The Nordic dividend, and the fight over the megawatts
Here the map starts to matter, and I will be parochial for a paragraph, because I build from Norway. If power is the binding input, then places with abundant, cheap, low-carbon electricity and a cold climate stop being a rounding error and become a genuine moat. The hyperscalers already see it. OpenAI’s first dedicated European “Stargate” site is Stargate Norway — an Nscale/Aker joint venture at Kvandal near Narvik, targeting 100,000 NVIDIA GPUs by the end of 2026, 230MW of initial capacity with another 290MW planned, powered entirely by hydropower, with direct-to-chip liquid cooling and waste heat fed into district heating.
It is not a one-off. Nscale’s Narvik campus raised $790 million in debt from a syndicate of Nordic banks and signed Microsoft for more than 30,000 next-generation GPUs by 2027. Telenor is scaling a sovereign AI Factory in Oslo from 20 to 40MW with all customer data kept inside Norway. Denmark’s Gefion supercomputer runs 1,528 H100s for drug discovery. The Nordic pitch — clean joules, cool air, political stability, and data residency inside the EEA — is precisely the bundle a power-constrained AI industry is short of.
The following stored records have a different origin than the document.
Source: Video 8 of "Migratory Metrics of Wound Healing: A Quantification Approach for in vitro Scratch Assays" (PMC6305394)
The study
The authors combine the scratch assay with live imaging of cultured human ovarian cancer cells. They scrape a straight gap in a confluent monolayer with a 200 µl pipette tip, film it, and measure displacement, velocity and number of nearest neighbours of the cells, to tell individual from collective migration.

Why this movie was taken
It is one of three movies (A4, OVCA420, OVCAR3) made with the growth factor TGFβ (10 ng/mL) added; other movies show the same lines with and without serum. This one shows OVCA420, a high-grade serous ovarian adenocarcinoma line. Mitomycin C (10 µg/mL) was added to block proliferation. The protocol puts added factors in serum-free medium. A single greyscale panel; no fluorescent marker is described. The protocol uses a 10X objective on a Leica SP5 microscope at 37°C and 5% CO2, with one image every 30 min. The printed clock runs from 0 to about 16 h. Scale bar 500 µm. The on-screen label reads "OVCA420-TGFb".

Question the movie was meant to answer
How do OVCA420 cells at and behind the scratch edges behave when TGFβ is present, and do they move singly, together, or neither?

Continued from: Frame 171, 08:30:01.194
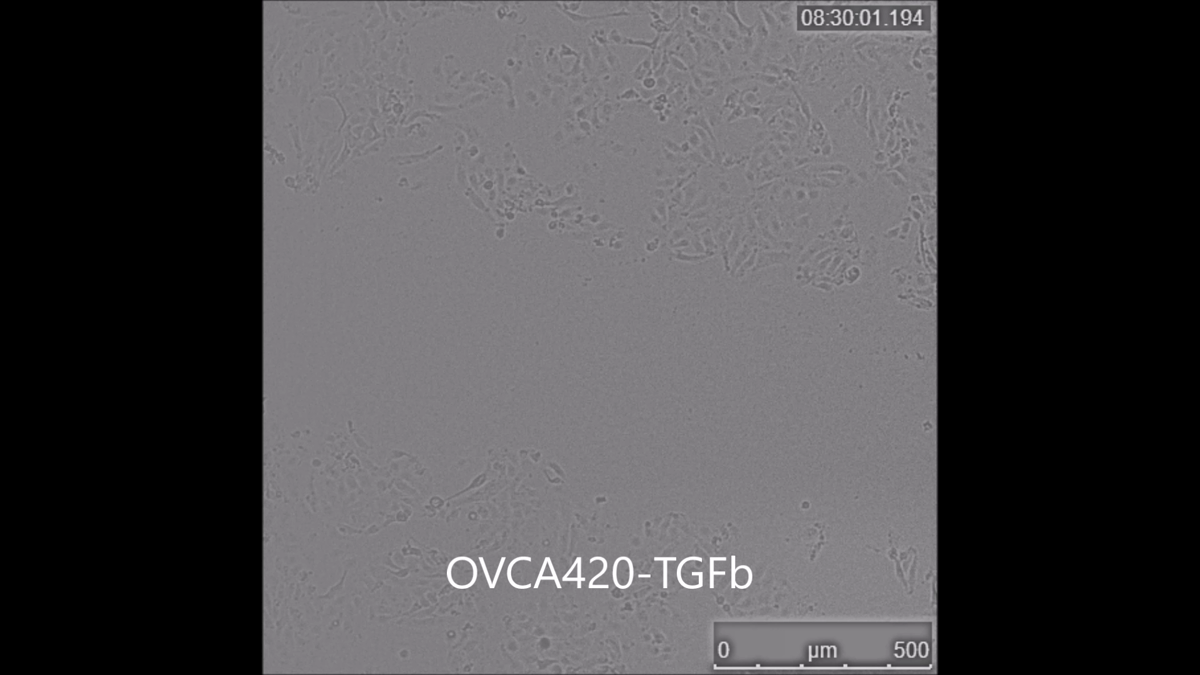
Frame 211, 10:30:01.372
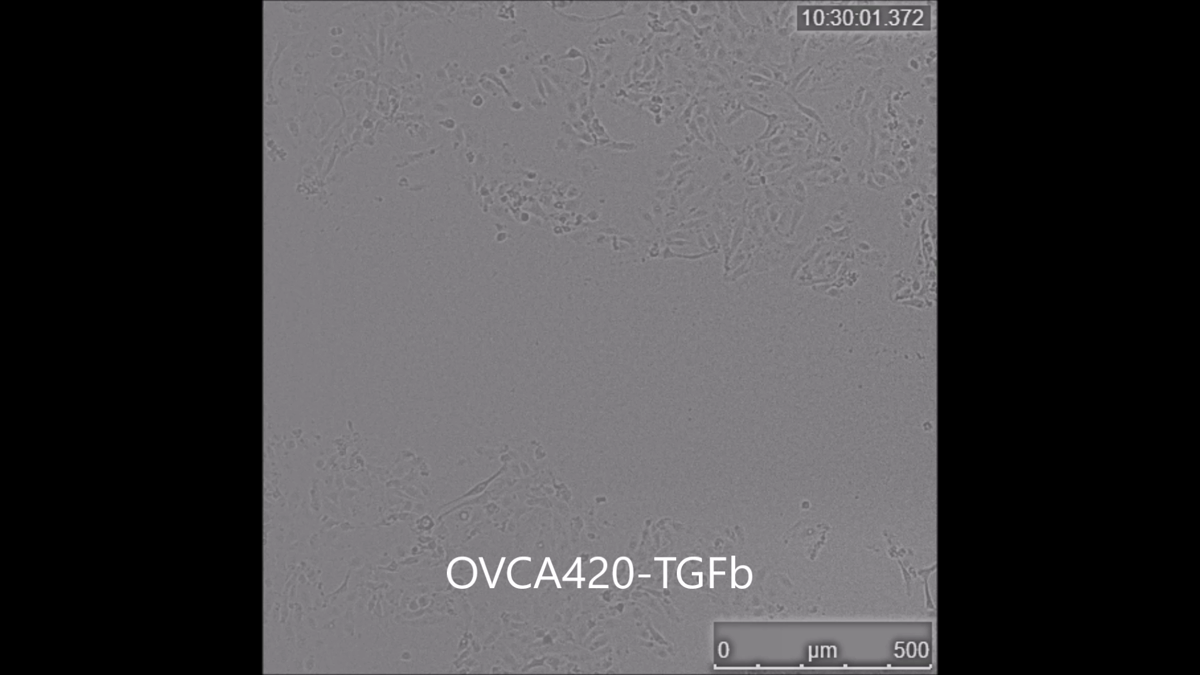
The OVCA420 cells show a clear solitary move between islands of the upper sheet. At 8:30 a small cell still touches the far-end island; by 9:00 it stands free, then shifts steadily toward the neighbouring island, about 50 µm in 90 min. That steady course suggests crawling. It does not head for the wound, which narrows only locally: the forward stretch of the lower edge is now roughly 75 to 120 µm beyond its start, having crept about 10 µm per hour.

At the end of the upper margin nearest the first holes, the border draws back further while the small outer knot stays put, now tied to the sheet by a chain of stretched cells. Tension along this thin link is likely to weaken its junctions.

Beside the small cell's path, a large rounded cell at the margin is replaced by 9:00 by a knot of small, granular bodies that persists. Apoptotic blebbing is the likeliest reading; mitomycin damage or serum withdrawal could cause it as readily as TGFβ.

At the lower edge, the spindle stretches from about 115 to nearly 200 µm, and its edge-lying counterpart at the upper margin lengthens too. Both stay among neighbours, so probably protrusion at their ends outpaces release of their adhesions. TGFβ may favour this elongation.

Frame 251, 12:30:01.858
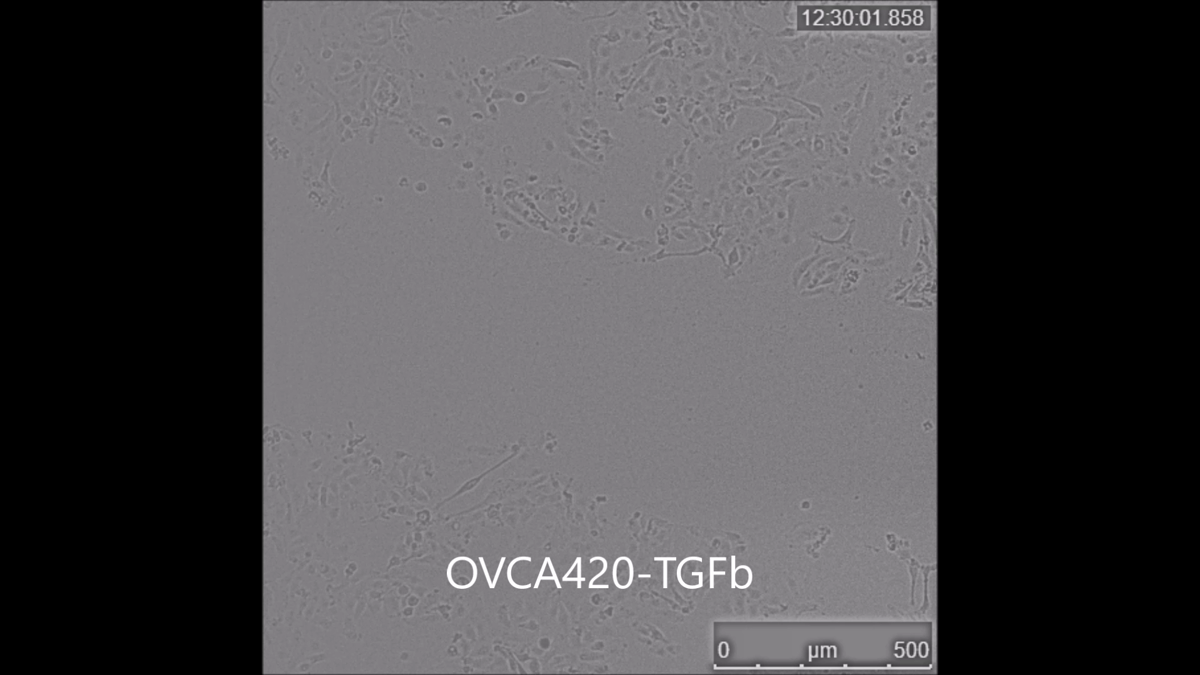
The OVCA420 cells are losing local cohesion, and two pieces of the margins come away into the wound. At the end of the upper margin nearest the first holes, the outer knot thins its last link to the sheet and by 12:30 stands as a separate small group, while the border behind it has receded. At the lower edge, the cell leading the forward stretch separates by about 11:00 and then sits alone ahead of the main row. Contraction of the groups behind and weakened junctions probably both contribute. TGFβ could favour this, as could serum withdrawal or mitomycin stress.

Behind the upper edge, part of the sheet that was flat and nearly continuous becomes sparser, with rounder bodies and clearer spaces, and an elongated cell in another opening is replaced by a rounded one.

The cell crossing between islands has flattened against its neighbours by 11:00, so its short trip ended in rejoining a group. Beside it, a cell takes a crescent shape with two arms, suggesting tension between anchored ends. At the margin, a cell rounds up by 11:30, then gives way to branched shapes by 12:30, suggesting reversible detachment.

The lower-edge spindle reaches about 230 µm, its outer tip gaining roughly 40 µm obliquely toward the gap. Its body stays put, so this is extension, not a leader pulling followers.

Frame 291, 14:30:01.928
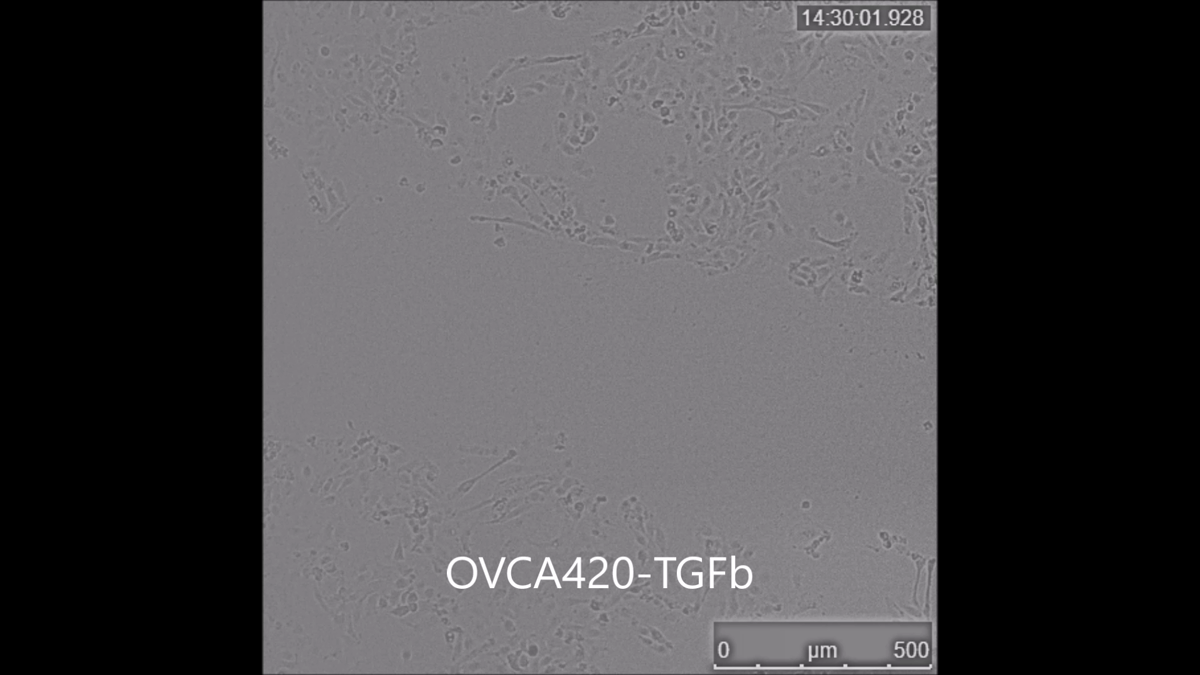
The OVCA420 cells are now behaving unevenly: the small group that left the upper sheet spreads forward as a unit, while most cells behind the margins stretch, recoil and bunch. The detached group flattens into several elongated cells lying side by side, and its front gains roughly 35 µm into the gap. The lone cell ahead of the lower sheet shifts about 20 µm, mostly along the border. So a few cells travel together and one alone, but no continuous front forms and most of the wound stays open.

The lower-edge spindle shortens from about 230 to 160 µm as its inner arm draws in. Its outer tip stays near where it was and the cell body does not move forward, so rear adhesions probably released without crawling.

At the upper edge, the branched cells pull in their arms by 13:30 and settle into a flatter, smoothly curved border, while another spindle, roughly 180 µm long, appears by 14:00 farther along, mostly parallel to the wound. Behind it, cells in the opening bunch into a compact cluster, and the far-end island contracts as well, which suggests that cohesion and actomyosin tension outweigh spreading there. The granular knot beside that island persists, supporting death. TGFβ may promote the stretching, but these frames cannot assign it.

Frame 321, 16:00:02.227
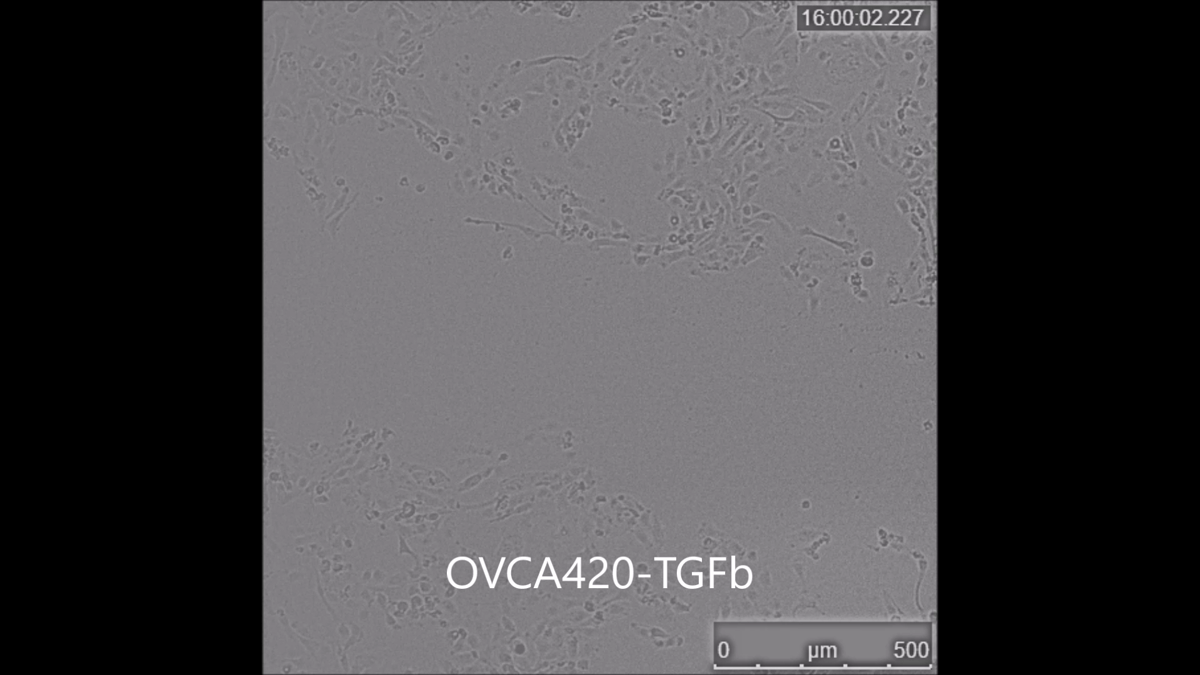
The OVCA420 cells end with a wound that has been invaded only in patches. The group detached from the upper sheet keeps its elongated cells together and its front gains about 20 µm more, ending some 150 µm beyond the original border, while the border beside it has receded by roughly 100 µm. At the forward stretch of the lower edge, the outermost cells, including the lone one, lie about 130 to 160 µm ahead of the starting line. Taken across most of its length, the gap has narrowed by only about an eighth. Group contraction and local invasion therefore happen side by side.

One small ragged cell off the upper clump, the same one that was rounded earlier, shifts about 30 µm, mainly into the gap, with no followers.

The lower-edge spindle shortens to about 130 µm, and its outer tip also withdraws by roughly 25 µm, so its gain was reversible extension. Nearer the scale bar, one of two long thin cells recoils by 15:30, and the stranded cluster beside it loses its connecting process. Beside the far-end island, the crescent cell straightens into a spindle, probably because pull between its anchored ends shifted. Across from it, a margin cell sends a curved arm toward that island, away from the wound.

TGFβ's part cannot be isolated from this movie alone.

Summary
OVCA420 cells hold their groups together by junctions and grip the substrate through integrins, so advance requires coordinated protrusion, traction and rear release. Here that coordination appeared only in patches. In the first 1.5 h, cells re-attached, clumped and regrouped at both margins. From about 2 to 10.5 h one stretch of the lower edge crept forward by roughly 10 µm per hour as connected cells, while many cells elsewhere lengthened along the edge or into holes. A rounded cell off the upper edge moved about 125 µm between 3 and 7 h, and another small cell crossed between islands at 9–11 h. From about 8 h the upper margin nearest the first holes drew back by roughly 100 µm, while a small group beside it was left outside, came free by 12.5 h and spread on into the gap. At about 11 h the leading cell of the lower stretch separated. One lower-edge spindle reached about 230 µm at 12.5 h and shrank to about 130 µm by 16 h. Granular knots and thinning areas suggest some death or detachment.

By 16 h most of the gap was still open: it had narrowed by about an eighth along most of its length, but from about 590 to 410 µm at the forward lower stretch.

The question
With TGFβ present, most OVCA420 cells did neither: they reshaped within groups, without a continuous front. The minority that moved did both, as short connected stretches or a detached group, and as a few single cells. The frames at 3.5, 8.5, 12.5 and 16 h show this best.

The paper's other OVCA420 movies help. Serum-free with mitomycin, the line forms an unbroken sheet whose gap narrows by roughly 200 µm, a third or more, in 16 h. With serum, many single cells enter the gap. So serum withdrawal and mitomycin alone do not prevent sheet closure, which makes a TGFβ contribution plausible. But the serum-free sheet started denser and more continuous, and each is one field, so the comparison is not matched. In another ovarian line, OVCAR3, TGFβ promoted migration over 72 h while cells kept an epithelial shape and E-cadherin (PMC4180856), so loss of junctions cannot be assumed here. The movie answers the question partly: it shows the behaviour, but not its cause.

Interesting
1. Spindles stretch and recoil without carrying the body forward (lower edge, 8.5–16 h). Protrusion may outpace rear release until tension wins. I am confident of the shape cycle, not the mechanism. Faster imaging with paxillin and actin reporters, plus ROCK or myosin inhibition, would test it.

2. The same margin advances and retreats: a group breaks away into the wound while the sheet beside it draws back (upper edge, 8–16 h). Contraction may tear weak junctions, leaving well-anchored cells outside. I am confident of the separation, less so of whether the group crawls or mainly spreads. E-cadherin imaging, tracked nuclei and a barrier insert, which avoids scraping, would help.

3. Groups contract and granular bodies persist behind the edge (9–16 h), so weak closure could partly reflect poor viability. Death is likely but unproven. A live caspase-3/7 reporter, with TGFβ, mitomycin and serum varied separately at equal starting density and a TGFβ-receptor inhibitor added, would identify the cause.

But here is the tension the glossy announcements skip: megawatts are allocated, not free-floating. A campus near Narvik claiming half a gigawatt is half a gigawatt that will not electrify transport, power new industry, or hold down household bills in a country where cheap electricity is treated as a birthright. Power that flows to GPUs does not flow elsewhere, and that trade-off is set to become one of the defining domestic arguments of the coming years — in Norway, and anywhere with grid headroom worth fighting over. Cheap, clean power is a moat only until the queue for it turns political.
How to build for a world where intelligence is nearly free
So what do you do with all of this? I now design every new system on a single assumption: the premium frontier model I pay up for today will be effectively free within eighteen months. That one premise reorganizes the entire strategy.
Stop competing on model access. If the model is a commodity on an eighteen-month clock, it cannot be your moat — everyone will have the same capability for pennies. What does not commoditize is your proprietary data, your evaluation harness, your workflow integration, and the hard-won context of your domain. Build the moat there, not on which API key you happen to hold.
Architect with the cost curve, not against it: route the overwhelming majority of routine calls to cheap open-weight or small specialized models, and reserve the expensive frontier for the reasoning that genuinely needs it. A system that sends every request to the most capable model available is not sophisticated — it is one whose margins get eaten alive the moment it scales.
Price on outcomes. If your own cost of goods is variable inference, per-seat billing is a slow-motion margin trap; align what you charge with what it costs to deliver. And treat power as strategy, not facilities — where your inference runs, what it costs per megawatt-hour, how clean it is, and which regulator governs the data are becoming architectural decisions, not procurement afterthoughts.
The winners of the next phase will not be the organizations with access to the best model. Everyone will have that. They will be the ones who own the data the model runs on, who price for the value it creates, and who can actually secure the electricity to run it. The price of intelligence is collapsing. Plan as if it has already hit zero — then go and find what is still scarce.